Wednesday 8 September 2010

DiamondCorp Botswana Drilling Unearths Encouraging Results

DiamondCorp (LON:DCP) this morning revealed that the J-05 kimberlite in Botswana shows similar characteristics to the diamond bearing volcanic rock at the nearby Jwaneng mine.
The discovery comes after the company sank five boreholes into the target area that intersected what the company termed “coherent kimberlite” at vertical depths of up to 218 metres.
Samples are now being shipped to Canada for analysis, while drilling will continue on J-05 to confirm the size of the DiamondCorp kimberlite.
At around two hectares, J-05 is on a similar scale to the company’s Lace mine diamond mine in South Africa.
However management will hope the grade and carat has more in common with Jwaneng, which is just 9 kilometres away.
The Debswana-owned operation is the richest diamond mine in the world on a revenue per tonne basis and produces up to 25 per cent of De Beers’ global production.
And Jwaneng’s grade and carat are five to ten times richer on a revenue per tonne basis than DiamonCorp’s Lace project.
Managing director Paul Loudon said: ‘We are pleased that J-05 is emerging as a kimberlite with the right geological features and potential to carry economic diamond grades.
‘We look forward to updating the market with results from the microdiamond analysis in about eight weeks time.’

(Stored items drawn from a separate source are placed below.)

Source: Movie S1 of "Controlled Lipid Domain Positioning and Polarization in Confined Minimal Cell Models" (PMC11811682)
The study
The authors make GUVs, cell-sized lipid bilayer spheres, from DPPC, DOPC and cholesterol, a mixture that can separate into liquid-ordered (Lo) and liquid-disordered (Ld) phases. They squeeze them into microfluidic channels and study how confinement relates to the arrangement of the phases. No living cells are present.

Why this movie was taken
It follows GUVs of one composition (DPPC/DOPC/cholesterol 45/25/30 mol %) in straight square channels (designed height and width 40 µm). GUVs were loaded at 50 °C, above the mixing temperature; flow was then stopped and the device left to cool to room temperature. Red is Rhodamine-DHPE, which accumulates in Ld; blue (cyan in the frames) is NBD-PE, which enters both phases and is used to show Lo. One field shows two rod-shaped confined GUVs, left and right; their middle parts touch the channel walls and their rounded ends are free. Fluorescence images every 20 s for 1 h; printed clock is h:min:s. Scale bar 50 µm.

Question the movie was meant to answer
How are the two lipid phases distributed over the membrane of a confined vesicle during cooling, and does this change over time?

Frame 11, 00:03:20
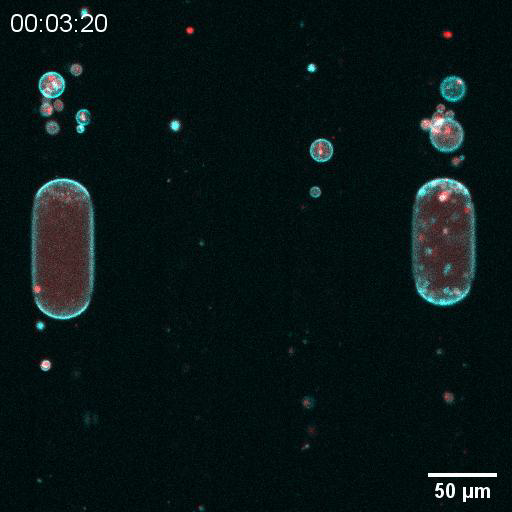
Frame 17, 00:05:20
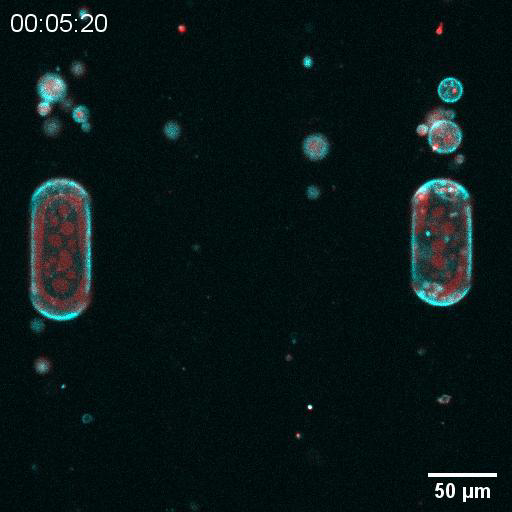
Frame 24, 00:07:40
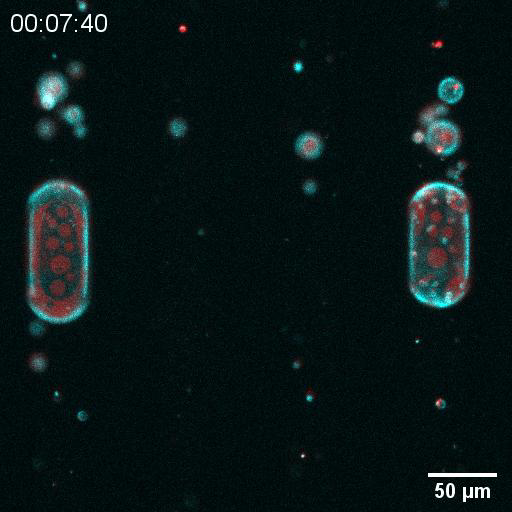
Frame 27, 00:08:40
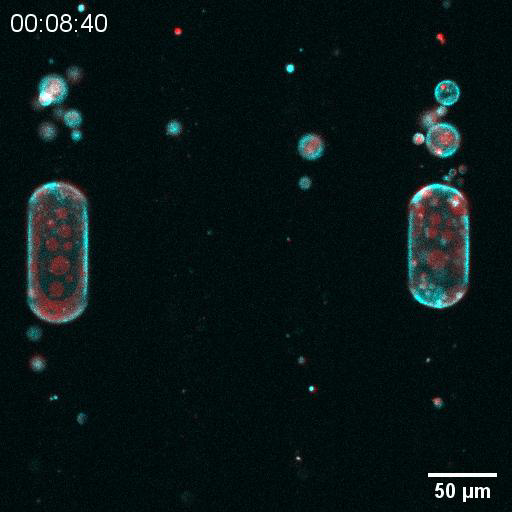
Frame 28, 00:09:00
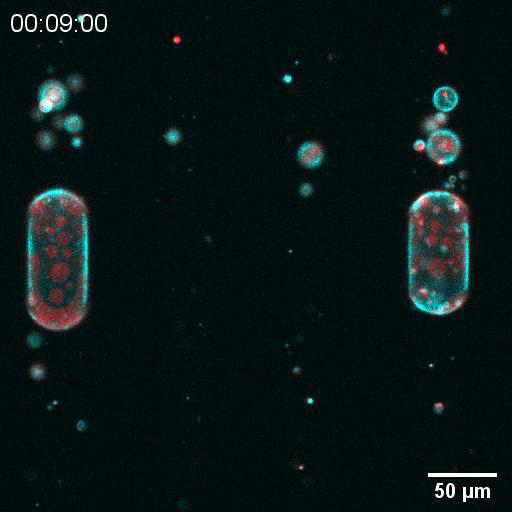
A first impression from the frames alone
A continuous Ld band frames the wall pattern at the start of demixing, with Lo caps outside it, then opens and drains. Frames: fine mottling appears at about 04:00. By 04:20-05:20 an Ld band runs along the rim of the flat area, enclosing round Ld domains in Lo, while the caps are mainly NBD-rich. The band is open at 08:20-08:40. Known: line tension should quickly break or round a long, narrow ribbon. Inference: for about four minutes something at the contact rim (intermediate curvature, the edge of the thin water film, or a local cooling difference) may have favoured or nucleated Ld there. The final pattern (Ld caps) would then hide an earlier preference for the rim. The right vesicle shows only partial Ld at its shoulders, so this rests on one clear example.

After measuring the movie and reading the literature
Fluid lipid phase first frames the wall contact
In one squeezed artificial vesicle that was cooled until its lipids separated, the fluid lipid phase first formed a band around the wall-touching area, and about four minutes later the band broke and drained into the two rounded ends.

First, the limits. A closed band occurs in 1 of 2 Lo-rich confined vesicles and in neither Ld-rich setting (one channel vesicle, one pillar field). No movie measures curvature, wall gap or temperature, so its cause is untested.

As these vesicles cool, the end state is simple: the minority phase sits in the two free caps (Figures 2-4). The reader noticed that, before this, the fluid phase (Ld) outlines the wall-touching area. In the left vesicle that is real, and Movie S2, a close-up of the same vesicle, shows it plainly.

At 3:40 the membrane is uniform. At 4:00 the flat area is a fine labyrinth and a broken Ld stripe runs along its edge. Measured from the pre-demixing outline, brightness 7.5-9 um inward rises from 86 and 83 to 108 and 114 on the two long sides, with dips beside each peak. It is absent in the five frames before demixing and gone later, so projection does not create it. At 4:20 the loop is closed; edge coverage stays about 0.8-0.9 until 6:20, the top opens near 8:00-8:20, and coverage is about 0.35 by 9:40 while the caps fill.

Two corrections. The caps hold Ld patches from the start, and the bottom cap is mostly Ld by 5:40. And the right vesicle is not blank: one long side has the stripe at first demixing (+18.8 +- 4.6), the other fails the same test (+1.4 +- 4.0), though medians suggest it. It never closes.

My reading: a weak geometric bias at the contact rim places the stripe, fast coarsening of the off-wall corner membrane swells it, and line tension drains it. A rough energy estimate, an inference, says corner curvature could steer small domains but not hold a ribbon. Against a strong liking of Ld for the rim, the Ld-rich vesicle gathers Lo droplets there and shows no onset stripe. Coarsening alone remains a serious rival, since 20 s separate the frames.

The source paper has much of this. Figure 2C shows the band, and the text says Ld domains fused first at the corner regions, then at the tips, with a curvature gradient as possible cause. Its pooled plots bin along the long axis and cannot show a rim band. Curvature pinning of Ld is known on scaffolds, and composition splitting at a contact line in theory. What is left as new is small: the closed loop and its presence at onset, from one clear vesicle and part of a second. Fast confocal stacks of several Lo-rich vesicles would settle it.

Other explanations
1. Faster coarsening in the free membrane, no bias (about 30%). For: whichever phase is the minority grows at the rim (S4 rim median diameter 3.4 um in frame 18, 7.7 in 32; centre 3.4 and 4.9); no onset stripe in S4; closed band in only 1 of 2. Against: the stripe is already in the first demixed frame. Events within the 20 s gap are unseen, so it is not excluded.

2. Wall effect: contact area favours stiffer Lo (undulation repulsion or weak adhesion) and pushes Ld to the rim (about 10%). For: flat-area Ld total falls from 585 to 356 square um, frames 14-181. Against: in the Ld-rich vesicle the contact area ends Ld. Not directly tested.

3. Optical projection of corner membrane (about 3%). Against: no stripe in frames 8-12 and it vanishes later in the same geometry. It does distort width.

4. Local cooling difference (about 2%). Not tested; a gradient lasting 20 s over a few um of water is implausible (established knowledge) and would not explain the swap of phases at the rim.

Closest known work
NEAREST: PMC11811682 (source; opened): same vesicle, same corner-first order, same curvature-gradient idea. Left as new: the closed band and the stripe at the first demixed frame.
PMC7474073 (opened, passages): phase-separated membranes on colloidal scaffolds, domains pinned by curvature and rigidity, POPC-rich LD phase at the curved neck. Same: shape positions Ld. Differs: smaller fixed supported membranes, final states.
PMC3565373 (opened, passages): theory of adhesion splitting a vesicle into bound and unbound segments of different composition. Same: contact line divides phases. Differs: equilibrium; no rim band in the passages read.
PMC7828815 (abstract only): simulated surface-directed spinodal decomposition in polymers; enrichment layer at a wall, droplets in the bulk. Different system.
PMC6432855 (abstract only): gel/fluid placement by cell geometry in bacteria.
The source cites a GUV compressed between walls whose minority phase left the flat parts; that paper was not found or opened, so novelty is judged only within the ten or fewer searches made.

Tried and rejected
MEASUREMENTS AGAINST THE READING: right side of the right vesicle, no stripe by means (+1.4 +- 4.0 in frame 14, -1.9 +- 4.9 in 15); right-vesicle left side fades by frames 16-17; frame-13 contrast on the left vesicle's right side is weak in S1 (+3.6 +- 2.9); frame-13 stripe only 23% continuous; no stripe in S4 at onset and Lo gathers at the rim there; caps not purely Lo; by fixed threshold the best contour in frames 15-26 was never fully covered (longest run 24-68%).

METHOD FAILURES: a check mask was wrong, its zone numbers discarded (flat early profiles kept). A check crashed, replaced by 34. Frame-14 coverage in 34 is circular. The 24-sector count scores the obvious left band only 15-16 of 24, so it cannot judge closure. S4 outlines are poor at the caps; maxima ignored. S4 profiles are disturbed by bright inclusions. The call-40 distance windows were chosen after seeing a check, so the right vesicle is the fairer test; its blocks are not fully independent.

The Botswana area was acquired via the ‘use it or lose it’ laws and DiamondCorp earn a 77.5 per cent share once it completes a definitive feasibility study on at least one of the kimberlites over a period of five years.
Of the five targets, the three most prospective were surveyed with ground gravity and magnetics last year.

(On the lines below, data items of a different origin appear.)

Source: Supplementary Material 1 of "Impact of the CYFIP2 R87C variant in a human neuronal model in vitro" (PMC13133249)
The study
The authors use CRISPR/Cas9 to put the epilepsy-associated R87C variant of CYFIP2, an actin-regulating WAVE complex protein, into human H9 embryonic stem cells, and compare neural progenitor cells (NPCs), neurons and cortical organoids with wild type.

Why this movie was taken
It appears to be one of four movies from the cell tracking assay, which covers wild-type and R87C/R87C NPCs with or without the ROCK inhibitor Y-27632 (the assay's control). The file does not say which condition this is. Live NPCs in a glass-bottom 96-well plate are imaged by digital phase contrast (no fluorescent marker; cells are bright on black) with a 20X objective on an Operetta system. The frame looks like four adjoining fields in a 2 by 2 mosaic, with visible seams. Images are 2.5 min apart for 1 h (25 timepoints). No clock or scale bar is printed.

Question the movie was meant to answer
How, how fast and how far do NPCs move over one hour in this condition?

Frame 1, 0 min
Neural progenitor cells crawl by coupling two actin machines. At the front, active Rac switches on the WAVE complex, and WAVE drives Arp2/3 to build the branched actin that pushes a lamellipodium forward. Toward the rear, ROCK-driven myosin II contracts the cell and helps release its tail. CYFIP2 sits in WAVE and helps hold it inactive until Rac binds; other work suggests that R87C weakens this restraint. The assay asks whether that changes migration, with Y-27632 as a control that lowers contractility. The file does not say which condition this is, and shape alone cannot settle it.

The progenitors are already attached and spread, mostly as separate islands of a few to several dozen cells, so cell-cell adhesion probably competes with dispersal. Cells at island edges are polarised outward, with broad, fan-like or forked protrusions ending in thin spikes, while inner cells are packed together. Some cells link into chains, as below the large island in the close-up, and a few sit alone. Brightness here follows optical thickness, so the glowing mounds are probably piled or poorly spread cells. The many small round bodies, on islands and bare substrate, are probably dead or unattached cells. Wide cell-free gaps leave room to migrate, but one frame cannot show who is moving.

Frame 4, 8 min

However the company’s main focus currently is Lace, which was first mined early in the 20th century.
The Lace pipe has been drilled by the company to a depth of some 855 metres, with indications that there are 35 million tonnes of untapped kimberlite between the current 240 metre base level and 855 metres.
Around 500,000 carats are expected to extracted annually once Lace is fully up and running and this should produce a mine life of around 25 years.

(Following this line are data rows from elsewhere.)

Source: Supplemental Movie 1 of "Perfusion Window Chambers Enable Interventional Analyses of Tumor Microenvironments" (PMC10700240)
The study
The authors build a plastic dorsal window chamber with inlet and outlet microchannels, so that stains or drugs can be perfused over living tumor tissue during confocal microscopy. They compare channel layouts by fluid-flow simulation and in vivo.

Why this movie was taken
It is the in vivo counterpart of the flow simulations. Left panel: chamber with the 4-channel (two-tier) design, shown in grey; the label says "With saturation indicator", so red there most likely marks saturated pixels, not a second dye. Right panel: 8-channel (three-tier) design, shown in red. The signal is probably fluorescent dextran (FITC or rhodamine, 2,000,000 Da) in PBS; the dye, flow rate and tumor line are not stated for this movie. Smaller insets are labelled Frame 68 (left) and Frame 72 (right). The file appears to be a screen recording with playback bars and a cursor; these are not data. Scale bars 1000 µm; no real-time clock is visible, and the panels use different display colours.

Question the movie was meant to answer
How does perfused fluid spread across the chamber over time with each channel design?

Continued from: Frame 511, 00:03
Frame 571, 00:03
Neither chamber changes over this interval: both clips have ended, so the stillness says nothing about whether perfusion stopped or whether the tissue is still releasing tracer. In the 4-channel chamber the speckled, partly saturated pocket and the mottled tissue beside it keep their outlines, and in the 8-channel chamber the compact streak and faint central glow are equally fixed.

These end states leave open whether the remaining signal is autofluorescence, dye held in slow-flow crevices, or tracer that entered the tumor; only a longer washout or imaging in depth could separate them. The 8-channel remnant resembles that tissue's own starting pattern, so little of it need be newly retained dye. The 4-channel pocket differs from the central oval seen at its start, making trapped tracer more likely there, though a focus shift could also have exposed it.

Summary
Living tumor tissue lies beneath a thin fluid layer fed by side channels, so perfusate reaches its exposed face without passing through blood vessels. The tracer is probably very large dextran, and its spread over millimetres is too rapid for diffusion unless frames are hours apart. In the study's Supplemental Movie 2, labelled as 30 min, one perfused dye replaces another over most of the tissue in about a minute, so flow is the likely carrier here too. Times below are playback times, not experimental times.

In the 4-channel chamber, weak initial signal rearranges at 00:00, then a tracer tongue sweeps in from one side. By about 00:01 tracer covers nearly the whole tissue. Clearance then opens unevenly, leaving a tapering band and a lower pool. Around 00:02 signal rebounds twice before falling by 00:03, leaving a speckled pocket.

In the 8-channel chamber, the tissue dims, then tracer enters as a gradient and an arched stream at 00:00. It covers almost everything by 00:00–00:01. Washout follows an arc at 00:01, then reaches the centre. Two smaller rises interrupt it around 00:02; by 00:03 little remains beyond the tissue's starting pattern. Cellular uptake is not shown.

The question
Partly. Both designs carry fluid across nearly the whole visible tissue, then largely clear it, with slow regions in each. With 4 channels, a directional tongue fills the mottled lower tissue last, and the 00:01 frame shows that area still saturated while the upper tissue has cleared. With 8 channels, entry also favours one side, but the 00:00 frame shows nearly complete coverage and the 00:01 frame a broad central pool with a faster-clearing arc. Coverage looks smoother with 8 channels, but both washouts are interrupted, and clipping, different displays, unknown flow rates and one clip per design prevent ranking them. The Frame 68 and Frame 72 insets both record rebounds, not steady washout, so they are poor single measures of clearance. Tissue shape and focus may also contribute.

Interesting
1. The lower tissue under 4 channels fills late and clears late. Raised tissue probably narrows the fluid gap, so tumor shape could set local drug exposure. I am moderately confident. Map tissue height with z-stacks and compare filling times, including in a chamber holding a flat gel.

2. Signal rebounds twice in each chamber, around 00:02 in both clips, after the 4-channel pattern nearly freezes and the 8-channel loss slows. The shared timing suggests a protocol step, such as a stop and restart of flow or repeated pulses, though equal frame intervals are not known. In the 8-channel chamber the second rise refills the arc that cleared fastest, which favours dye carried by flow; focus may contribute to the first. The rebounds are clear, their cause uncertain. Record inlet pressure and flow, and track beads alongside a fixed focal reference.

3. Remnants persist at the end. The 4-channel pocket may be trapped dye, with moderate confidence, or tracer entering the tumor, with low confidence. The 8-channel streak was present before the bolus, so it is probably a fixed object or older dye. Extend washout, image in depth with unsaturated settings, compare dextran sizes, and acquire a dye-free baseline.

During 2011 Loudon says the company will be mining at 13,000 tonnes per month while setting up the sub-level caving underground mine plan and refurbishing the existing vertical shaft, which will be used for hoisting and allow the decline to be used for men, materials and ventilation.
‘By the Q1 next year we will have accessed our resource at the 240-metre level. We will need to raise money in 2011 to bring production up to full scale of 1.2 million tonnes per annum by the end of 2011,’ Loudon said recently.
House broker Cenkos calculates that Lace would generate cash-flows of £3 million from 2012, rising to approximately £15 million from 2015 - assuming annual production of 230,000 carats from 2012 and 400,000 carats by 2015.